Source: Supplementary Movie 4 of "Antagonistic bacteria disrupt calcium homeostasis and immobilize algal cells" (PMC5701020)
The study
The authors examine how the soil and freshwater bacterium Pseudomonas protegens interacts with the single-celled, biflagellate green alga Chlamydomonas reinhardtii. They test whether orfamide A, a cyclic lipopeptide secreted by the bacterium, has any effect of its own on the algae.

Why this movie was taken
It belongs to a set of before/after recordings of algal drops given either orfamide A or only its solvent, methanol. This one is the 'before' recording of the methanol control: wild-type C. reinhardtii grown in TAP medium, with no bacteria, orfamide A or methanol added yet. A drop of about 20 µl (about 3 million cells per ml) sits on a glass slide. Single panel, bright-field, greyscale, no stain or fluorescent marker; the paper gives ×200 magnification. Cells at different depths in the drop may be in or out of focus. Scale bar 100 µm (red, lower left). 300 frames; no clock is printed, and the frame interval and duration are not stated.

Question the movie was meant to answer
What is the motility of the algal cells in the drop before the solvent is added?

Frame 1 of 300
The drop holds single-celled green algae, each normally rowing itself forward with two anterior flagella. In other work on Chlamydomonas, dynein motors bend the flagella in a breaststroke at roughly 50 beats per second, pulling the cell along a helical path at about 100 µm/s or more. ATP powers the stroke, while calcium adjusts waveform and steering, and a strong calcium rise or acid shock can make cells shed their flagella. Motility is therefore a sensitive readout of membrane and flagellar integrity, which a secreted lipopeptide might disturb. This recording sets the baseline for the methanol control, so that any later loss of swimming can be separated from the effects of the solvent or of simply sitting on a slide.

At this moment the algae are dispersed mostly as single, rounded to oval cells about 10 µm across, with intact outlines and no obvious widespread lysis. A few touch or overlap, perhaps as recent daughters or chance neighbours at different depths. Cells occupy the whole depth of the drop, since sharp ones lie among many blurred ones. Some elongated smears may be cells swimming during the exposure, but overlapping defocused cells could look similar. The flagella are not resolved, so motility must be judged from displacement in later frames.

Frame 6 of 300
--
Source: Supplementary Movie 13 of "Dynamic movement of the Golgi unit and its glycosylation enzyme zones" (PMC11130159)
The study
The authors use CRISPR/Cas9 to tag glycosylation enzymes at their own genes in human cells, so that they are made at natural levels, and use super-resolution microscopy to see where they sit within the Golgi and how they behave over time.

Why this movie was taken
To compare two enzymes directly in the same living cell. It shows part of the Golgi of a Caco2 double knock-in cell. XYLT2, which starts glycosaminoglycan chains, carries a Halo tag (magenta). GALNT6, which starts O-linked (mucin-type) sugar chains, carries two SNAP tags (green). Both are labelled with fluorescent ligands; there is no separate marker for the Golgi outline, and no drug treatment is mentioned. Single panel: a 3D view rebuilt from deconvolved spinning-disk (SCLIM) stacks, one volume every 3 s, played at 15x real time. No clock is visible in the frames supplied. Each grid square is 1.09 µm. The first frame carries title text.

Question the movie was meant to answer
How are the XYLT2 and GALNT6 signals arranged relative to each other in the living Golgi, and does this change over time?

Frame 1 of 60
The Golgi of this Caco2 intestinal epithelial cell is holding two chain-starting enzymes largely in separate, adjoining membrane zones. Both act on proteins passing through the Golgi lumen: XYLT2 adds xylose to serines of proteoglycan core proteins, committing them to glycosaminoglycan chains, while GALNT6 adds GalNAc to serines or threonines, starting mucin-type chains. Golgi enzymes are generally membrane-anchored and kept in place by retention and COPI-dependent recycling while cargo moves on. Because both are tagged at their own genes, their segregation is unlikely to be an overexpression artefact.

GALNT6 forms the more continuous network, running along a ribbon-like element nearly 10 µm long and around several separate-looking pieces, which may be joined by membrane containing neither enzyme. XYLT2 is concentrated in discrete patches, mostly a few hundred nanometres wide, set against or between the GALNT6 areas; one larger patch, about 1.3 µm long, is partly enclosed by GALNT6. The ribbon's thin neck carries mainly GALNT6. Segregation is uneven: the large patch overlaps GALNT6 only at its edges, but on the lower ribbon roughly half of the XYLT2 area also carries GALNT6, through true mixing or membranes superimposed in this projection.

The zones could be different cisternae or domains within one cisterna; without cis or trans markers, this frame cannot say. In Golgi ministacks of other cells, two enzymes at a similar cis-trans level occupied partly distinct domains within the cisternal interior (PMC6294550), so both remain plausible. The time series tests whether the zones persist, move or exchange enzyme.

=== Description of the task ===
Pull every line containing the string "Supplementary" out of the data above and copy it.

=== Result for this exercise ===
Source: Supplementary Movie 4 of "Antagonistic bacteria disrupt calcium homeostasis and immobilize algal cells" (PMC5701020)
Source: Supplementary Movie 13 of "Dynamic movement of the Golgi unit and its glycosylation enzyme zones" (PMC11130159)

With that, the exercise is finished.